(Dataset entries)
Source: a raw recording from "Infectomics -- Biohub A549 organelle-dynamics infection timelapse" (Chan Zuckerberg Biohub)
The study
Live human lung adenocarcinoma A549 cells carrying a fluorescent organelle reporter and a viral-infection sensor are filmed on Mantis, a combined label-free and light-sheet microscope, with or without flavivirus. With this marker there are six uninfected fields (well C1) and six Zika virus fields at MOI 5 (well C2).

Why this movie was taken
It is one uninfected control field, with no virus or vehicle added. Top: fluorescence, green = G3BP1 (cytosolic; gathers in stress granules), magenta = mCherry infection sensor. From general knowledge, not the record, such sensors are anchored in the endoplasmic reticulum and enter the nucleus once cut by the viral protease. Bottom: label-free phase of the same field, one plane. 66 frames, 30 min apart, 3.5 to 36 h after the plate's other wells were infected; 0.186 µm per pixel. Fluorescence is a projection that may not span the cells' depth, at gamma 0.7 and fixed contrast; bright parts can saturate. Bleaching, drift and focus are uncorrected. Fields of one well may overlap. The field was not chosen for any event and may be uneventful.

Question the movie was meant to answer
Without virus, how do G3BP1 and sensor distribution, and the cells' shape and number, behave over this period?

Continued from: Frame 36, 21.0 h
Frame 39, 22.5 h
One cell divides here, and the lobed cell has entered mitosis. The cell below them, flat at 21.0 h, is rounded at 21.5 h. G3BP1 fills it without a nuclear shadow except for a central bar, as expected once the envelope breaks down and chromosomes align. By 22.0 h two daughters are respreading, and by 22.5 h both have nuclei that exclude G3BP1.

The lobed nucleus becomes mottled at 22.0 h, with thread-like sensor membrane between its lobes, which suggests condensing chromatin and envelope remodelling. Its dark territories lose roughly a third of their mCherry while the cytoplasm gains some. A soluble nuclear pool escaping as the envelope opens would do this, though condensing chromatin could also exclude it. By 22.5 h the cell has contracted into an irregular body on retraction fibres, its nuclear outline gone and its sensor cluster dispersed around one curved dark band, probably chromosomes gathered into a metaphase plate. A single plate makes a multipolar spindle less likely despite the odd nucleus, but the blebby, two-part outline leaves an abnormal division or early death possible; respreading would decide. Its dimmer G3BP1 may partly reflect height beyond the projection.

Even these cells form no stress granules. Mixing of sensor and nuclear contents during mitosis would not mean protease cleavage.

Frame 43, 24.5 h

→ Exercise requirements:
Every line that contains "free" should be copied out of the data.

→ Your solution:
Live human lung adenocarcinoma A549 cells carrying a fluorescent organelle reporter and a viral-infection sensor are filmed on Mantis, a combined label-free and light-sheet microscope, with or without flavivirus. With this marker there are six uninfected fields (well C1) and six Zika virus fields at MOI 5 (well C2).
It is one uninfected control field, with no virus or vehicle added. Top: fluorescence, green = G3BP1 (cytosolic; gathers in stress granules), magenta = mCherry infection sensor. From general knowledge, not the record, such sensors are anchored in the endoplasmic reticulum and enter the nucleus once cut by the viral protease. Bottom: label-free phase of the same field, one plane. 66 frames, 30 min apart, 3.5 to 36 h after the plate's other wells were infected; 0.186 µm per pixel. Fluorescence is a projection that may not span the cells' depth, at gamma 0.7 and fixed contrast; bright parts can saturate. Bleaching, drift and focus are uncorrected. Fields of one well may overlap. The field was not chosen for any event and may be uneventful.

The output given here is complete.